[Prompt] Pull every line with "when" from the data.

··· Material supplied ···

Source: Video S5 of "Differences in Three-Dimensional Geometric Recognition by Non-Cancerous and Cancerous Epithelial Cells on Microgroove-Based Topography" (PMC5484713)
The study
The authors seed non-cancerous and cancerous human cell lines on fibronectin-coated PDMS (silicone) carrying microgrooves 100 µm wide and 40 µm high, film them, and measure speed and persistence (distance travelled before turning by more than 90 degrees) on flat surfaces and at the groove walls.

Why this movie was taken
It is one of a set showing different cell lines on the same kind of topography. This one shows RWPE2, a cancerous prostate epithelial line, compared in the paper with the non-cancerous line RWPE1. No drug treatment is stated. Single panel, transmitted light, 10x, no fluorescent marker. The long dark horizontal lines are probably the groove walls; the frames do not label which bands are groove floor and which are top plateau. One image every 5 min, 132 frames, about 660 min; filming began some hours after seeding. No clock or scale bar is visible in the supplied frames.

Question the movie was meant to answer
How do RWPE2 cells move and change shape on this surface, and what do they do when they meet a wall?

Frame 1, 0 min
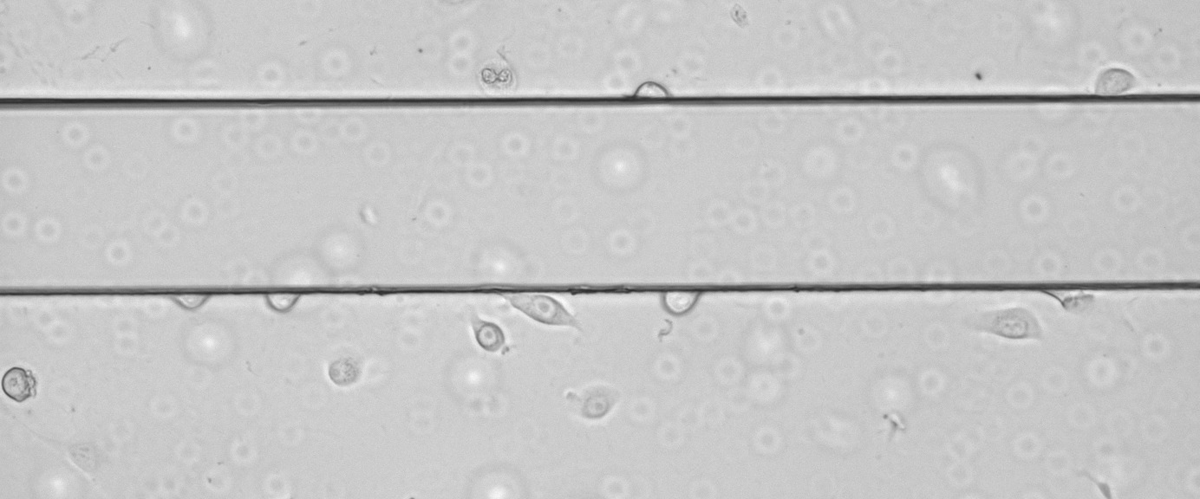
RWPE2 cells are prostate epithelial cells that, in other work, were derived from RWPE1 by Ki-Ras transformation, a change that commonly loosens cell-cell cohesion and favours solitary migration. On fibronectin, such cells grip through integrins, push out an actin-driven front and retract the rear by actomyosin contraction. A 40 µm wall is taller than a spread cell, so on contact a cell must turn back, follow the wall or climb it. The experiment asks which it does, and whether the wall makes its movement faster or more persistent.

The population is now sparse and mostly single, so walls should matter more than neighbours. Its adhesion states are mixed: some cells remain rounded, while others have spread into spindles with a visible nucleus and tapered ends, suggesting a polarised, migratory shape. One spindle cell already touches the lower wall with one tip. Several others sit against the walls as smooth domes, probably attached to the wall face but poorly flattened. In-focus cells occupy the two outer bands, leaving the middle one almost empty; the domes bulge into those outer bands, which may therefore be groove floors, though this is unconfirmed. One frame cannot show which cells are moving or where they are heading.

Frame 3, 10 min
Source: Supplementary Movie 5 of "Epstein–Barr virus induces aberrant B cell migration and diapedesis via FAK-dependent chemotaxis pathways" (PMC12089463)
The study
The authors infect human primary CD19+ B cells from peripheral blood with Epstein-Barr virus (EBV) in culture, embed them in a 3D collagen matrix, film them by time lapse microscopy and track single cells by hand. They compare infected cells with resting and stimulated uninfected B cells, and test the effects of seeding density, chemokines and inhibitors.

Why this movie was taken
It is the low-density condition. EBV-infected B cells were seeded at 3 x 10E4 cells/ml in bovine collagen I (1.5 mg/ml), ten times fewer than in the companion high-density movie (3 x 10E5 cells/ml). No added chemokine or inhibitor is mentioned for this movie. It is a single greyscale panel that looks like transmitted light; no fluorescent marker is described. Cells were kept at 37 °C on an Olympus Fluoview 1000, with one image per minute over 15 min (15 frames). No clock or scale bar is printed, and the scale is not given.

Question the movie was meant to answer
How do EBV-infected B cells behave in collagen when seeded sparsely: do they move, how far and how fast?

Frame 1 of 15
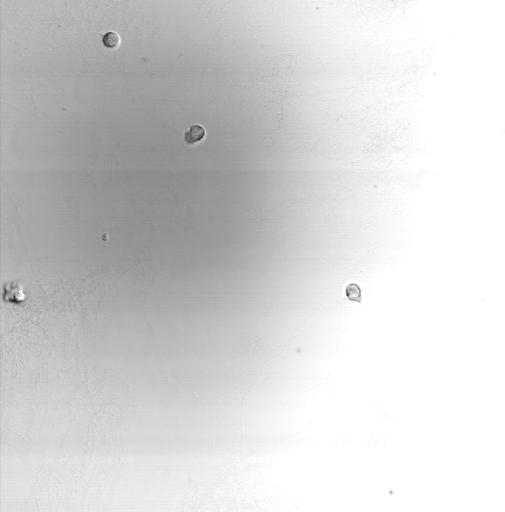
EBV-infected human B cells sit here in a collagen I mesh, with no visible contact between them, so whatever each does next is not driven by touching a neighbour in this plane; soluble signals could still reach them. From other work, EBV enters B cells through CD21, and its latent proteins, including EBNA2 and LMP1, turn a small resting cell into an activated, proliferating blast [PMC10758421] that tends to clump and secretes cytokines and chemokines. Lymphocytes in 3D collagen typically crawl in an amoeboid way: actin pushes out a front, myosin II contracts the rear, and the cell squeezes through pores with little need for strong adhesion [PMC10232366] or matrix digestion. The sparse seeding tests whether infected cells move without close neighbours; if motility depends on secreted signals or contact, dilution should weaken it.

At the start, three separate cells lie several cell diameters or more apart. The uppermost is nearly spherical, with no obvious polarity. The next is oval with a broad lobe on one side, and the third tapers to a small point, so both are probably polarised, though which end leads cannot be told from one frame. A fourth, lumpy body at the field's edge could be a small clump, a blebbing cell or a dying one. Shape only hints at motility; displacement must show it.

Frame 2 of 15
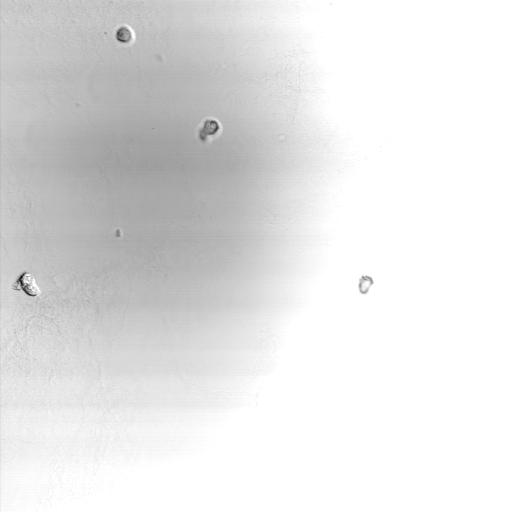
The infected cells are remodelling their surfaces within a minute, but they have hardly travelled. All of them shifted the same way, and so did the inert specks in the gel, so most of the displacement is stage or gel drift. Measured against the specks, the round cell stayed put and the lobed cell barely moved. The other two advanced at most about a quarter of a cell diameter, which their shape changes could partly explain.

The lobed cell has drawn its lobe into a longer extension beyond a narrower waist; with no travel yet, whether that end leads or trails is still open. The tapered cell has lost its point and now has an irregular, ruffled opposite end, so its polarity may be reorganising. The lumpy body has become elongated with fine projections on one side, making a dying cell less likely than my first note allowed. Actin protrusion and myosin contraction probably drive these changes, though focus also shifted slightly. Isolated cells can therefore deform actively; sustained crawling is not yet shown.

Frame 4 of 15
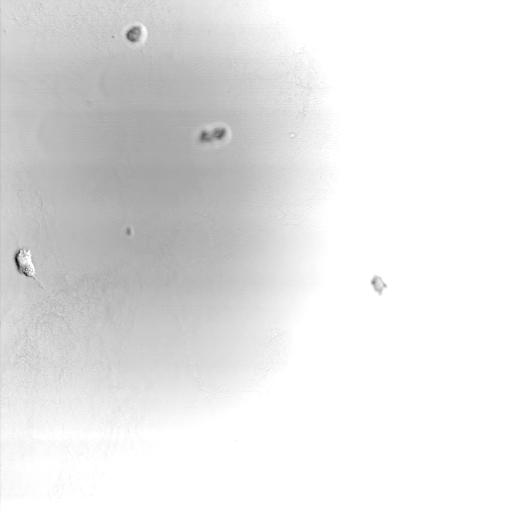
One EBV-infected cell is now crawling: the lumpy body of my first note is a polarised migrating cell, not a clump or a dying cell. Corrected for drift, its body advanced roughly four-fifths of a cell length in two minutes. It first spread two protrusions at the front, then lost one and followed the other, as if competing actin-rich fronts had resolved into one. Its rear narrowed into a thin tail whose tip stays near the former rear position, probably a retraction fibre still attached to collagen while myosin pulls the body forward.

The other cells differ. The round cell changed outline slightly without travelling. The formerly tapered cell pinched, then put out small points, with almost no net movement. The lobed cell stretched into two joined bodies and shifted about a third of its length; squeezing through a pore, two adherent cells or late division could each explain this, and blur hides the junction. Close neighbours are therefore not required for movement, but motility varies between cells.

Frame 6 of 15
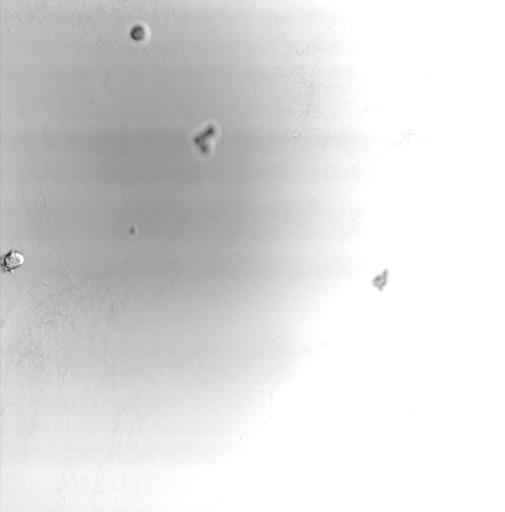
The crawling EBV-infected cell has released its rear and is repolarising. Within one minute it withdrew its thin tail and became compact with a broad bump in front. By the next minute it had turned roughly a right angle from its tail axis and pushed ruffled, spiky protrusions toward the field edge. Corrected for drift, its visible body moved about two-thirds of a cell diameter in two minutes, an underestimate because the edge cuts off its front. Myosin II contraction probably freed the tail before actin assembled a new front.

The two-part cell moved about a third to two-fifths of its length, stretching a narrow end and then bending into a V. This continuous folding favours one cell turning through gel pores over late division, though two adherent cells remain possible. The formerly tapered cell rounded, then put out points elsewhere with little net travel, and the round cell stayed put. Sparse cells thus reshape readily, but displacement needs a front that persists.

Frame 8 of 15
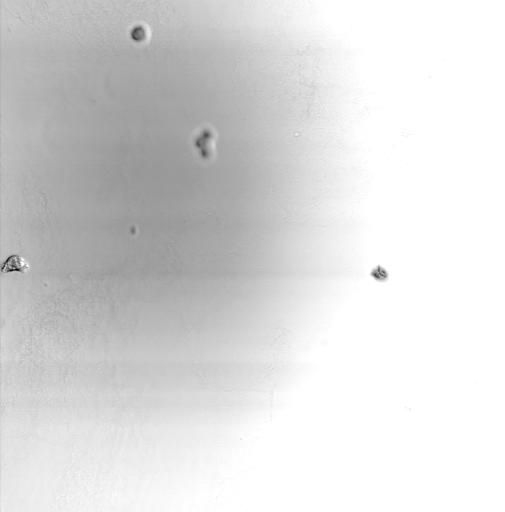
The crawling EBV-infected cell has abandoned the front it was building toward the field edge and is repolarising again. It first bent into a two-lobed shape with a ruffled edge-side end, then became a broad crescent with pointed corners, one directed away from the edge. Its body shifted only about a sixth of its length after drift correction. Probably actin growth moved to new sites while myosin tension drew the old front in; a collagen obstacle could also have turned it.

The formerly tapered cell now makes a real step. In the first minute it withdrew its rear points and put out a forked protrusion, advancing roughly two-fifths of a diameter; it then drew in and stalled. The V-shaped cell closed its arms, then became three-lobed, with little travel. Such rapid remodelling suits one deformable cell, though blur still allows adherent cells. The round cell remained still. Sparse cells thus seem to move in short steps separated by reorientation.

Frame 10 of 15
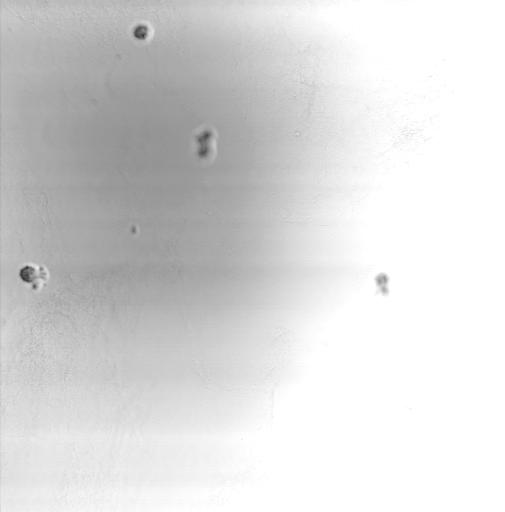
The crawling EBV-infected cell has reversed and is stepping back into the field, so its earlier stall was a reorientation. It first compacted, with a smooth front facing away from the edge, then formed a rounded, granular body behind several clear lobes. Corrected for drift, it advanced about three-quarters of a cell length, more in the first minute. The lobes could be actin-filled protrusions or pressure-driven blebs probing separate pores; transmitted light cannot distinguish them.

The formerly tapered cell has also reversed. It put out a small protrusion on the side opposite its earlier forked one, then became two-part with a narrow waist, its centre moving about half a diameter back the way it came. The new part is probably a front pushed through a pore ahead of the body. The three-lobed cell drew in its side lobe and straightened without clear travel, while the round cell barely shifted. Two isolated cells thus restart after pausing, and because both turn back, the distance they crawl can exceed their net displacement.

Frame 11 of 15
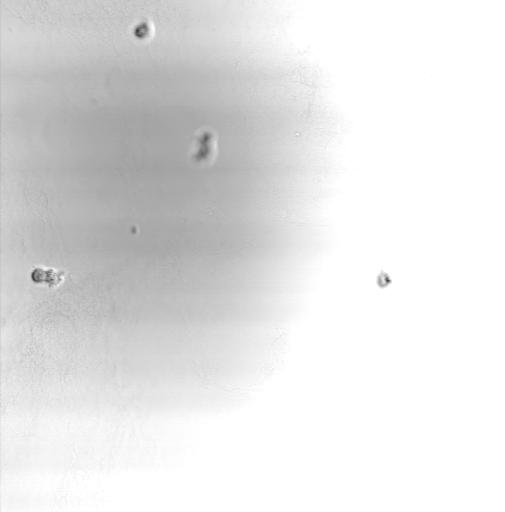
The crawling EBV-infected cell has now moved inward for three successive minutes, the first inward heading it has held, although its front keeps changing form. It advanced about two-fifths of a cell length this minute with no measurable drift; its front moved further than its rear, so the cell lengthened. The separate lobes have given way to one elongated body with a rounded rear, a pleated middle and a frayed front, and the side lobe has gone. Probably actin assembly has consolidated along one path while myosin II pulls the rear along, although the pleats could also be membrane folded by tight collagen pores.

The formerly tapered cell instead drew its two parts into one compact body with small points. It withdrew the lower part, the one it had just extended, while the upper body hardly moved, so it most likely abandoned a new front rather than released a rear. The bent cell reshaped its lower end with little travel. The round cell swelled into a blunt bulge on one side with almost no travel, its clearest asymmetry so far. Single cells thus differ in how long they hold polarity.

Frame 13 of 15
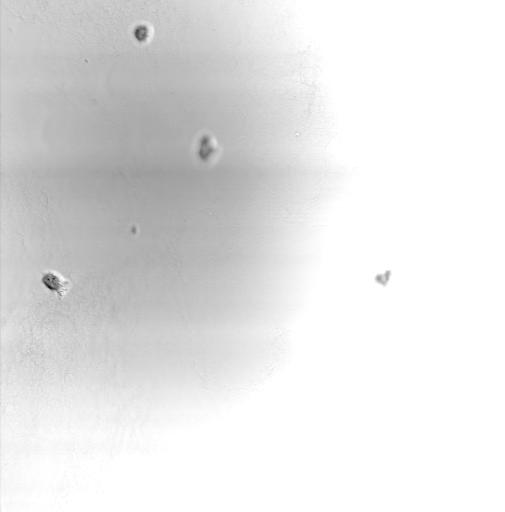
The crawling EBV-infected cell has collapsed its front and rebuilt one on a new heading, so its inward run was not steady. In the first minute, with the gel specks still, it drew in its frayed front and slid back about a quarter of a cell length as a compact, granular body. In the next minute it advanced about two-thirds of a length, its largest one-minute step so far, turning obliquely while still moving away from the edge, with a smooth rear and a splayed, spiky front. Probably contraction by myosin II reset polarity before actin pushed into other pores; a collagen obstruction could have forced the turn.

The formerly tapered cell stepped less than half a diameter, then returned and put out two arms, gaining almost no distance. The bent cell shortened into one body with a side bump, which again favours a single cell. The round cell drew its blunt bulge back in and became round again without clear travel, so that burst of protrusion did not become a step. Isolated cells remain active, but polarity often lasts only a few minutes or less, limiting net travel.

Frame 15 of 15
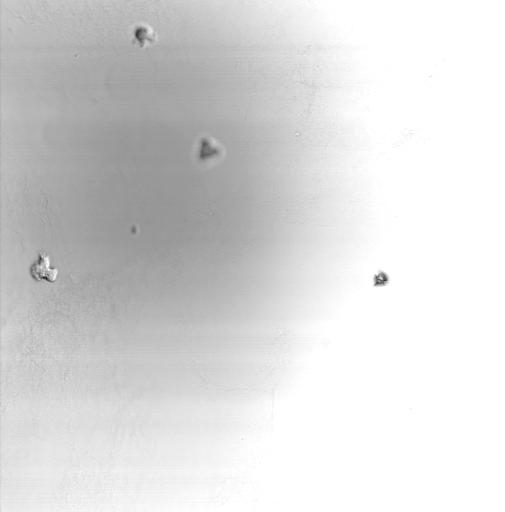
The round EBV-infected cell has broken its symmetry more strongly than in its earlier brief bulge. Within a minute it became elongated, with points at opposite ends, and it then put out two or more slender protrusions mainly from one side while its main body hardly moved. Its long stillness was therefore a resting state, not an inability to protrude; whether it can travel is still not shown. Because it lies far from its visible neighbours, contact is unlikely to be the trigger; a spontaneous burst of actin assembly is more probable, though soluble signals cannot be excluded.

The crawling cell reversed again. It first exchanged its spiky front for a smooth lobe beside a rounded, granular body, with little travel, then stepped about two-thirds of a cell length obliquely back toward the field edge as a three-lobed cell with a fine-tipped arm. The formerly tapered cell folded its arms into a compact body, and the bent cell became triangular; neither travelled far. Over 15 minutes, sparse infected cells do move, but through brief, often reversed steps that leave modest net displacement. Without a scale, I cannot give absolute speeds.

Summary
EBV-infected B cells embedded sparsely in collagen deform and move as single cells, probably by actin protrusion, myosin II contraction and squeezing through pores. No molecules are labelled, so that machinery is inferred from other work. The cells remodelled within the first minute. The most active cell polarised and crawled by 3 min, trailing a thin tail that was gone by 4 min; a small dot then stayed fixed in the gel on the tail's former line, perhaps an attachment point or a shed remnant. The cell turned toward the field edge, stalled by 7 min, crawled inward from 8 to 10 min, slipped back, stepped inward again at 12 min and reversed at 14 min. The bent cell extended its lobed end first and drew its rear after it, making most of its net travel by 6 min, then folded, shortened and became triangular. The tapered cell stepped to and fro from 6 to 13 min and largely returned. The round cell stayed nearly still, bulged briefly at 10 min and put out stronger protrusions at 13 to 14 min. Motility therefore varies between cells, and front persistence and turning, as well as activity, determine net travel.

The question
Partly answered. Sparse infected cells move without touching neighbours, after subtracting drift measured from gel specks. Followed minute by minute, the crawler's centre covered about five cell lengths but ended about 0.6 of a length from its start; the edge hid part of it near frames 6 to 8, and shape changes inflate the path. The bent cell ended just over one length away, the tapered cell about a third of a diameter and the round cell about a fifth. If the round cell is 10 to 12 µm wide, an assumption, the crawler averaged very roughly 6 µm/min and the bent cell about 2 µm/min. In the companion movie of resting B cells, 44 tracked cells stayed mostly round and ended a median of about an eighth of a diameter from their start. Four cells and no scale cannot establish a population speed, and the crowded high-density movie could not be tracked well enough here to test a density effect.

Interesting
1. The vigorous crawler gained less net distance than the slower bent cell: net displacement was about an eighth of its path, against about three-quarters for the bent cell. Speed and directional persistence may be controlled separately. I am fairly sure of the contrast, but it rests on two cells. Longer 3D tracking of many cells, comparing speed with turning, would test it.

2. The crawler repeatedly dismantled fronts and reversed (frames 6 to 15), and the tapered cell abandoned a newly extended front (frames 10 to 11). This could be internally unstable polarity or obstruction by collagen. The reversals are clear; the cause is not. Imaging F-actin and myosin II together with collagen reflection, in gels of different pore size, would separate these.

3. The round cell switched from quiet to protrusive late, without visible contact. It may be a slow-cycling state, a different infection stage, or a response to soluble signals or light. A brief bulge in frame 11 came first and the switch is clear in frames 14 and 15, but whether migration follows is unknown. Longer imaging with an EBNA2 or LMP1 reporter, varied light dose and medium exchange would test these.

···

[Solution]
How do RWPE2 cells move and change shape on this surface, and what do they do when they meet a wall?
How do EBV-infected B cells behave in collagen when seeded sparsely: do they move, how far and how fast?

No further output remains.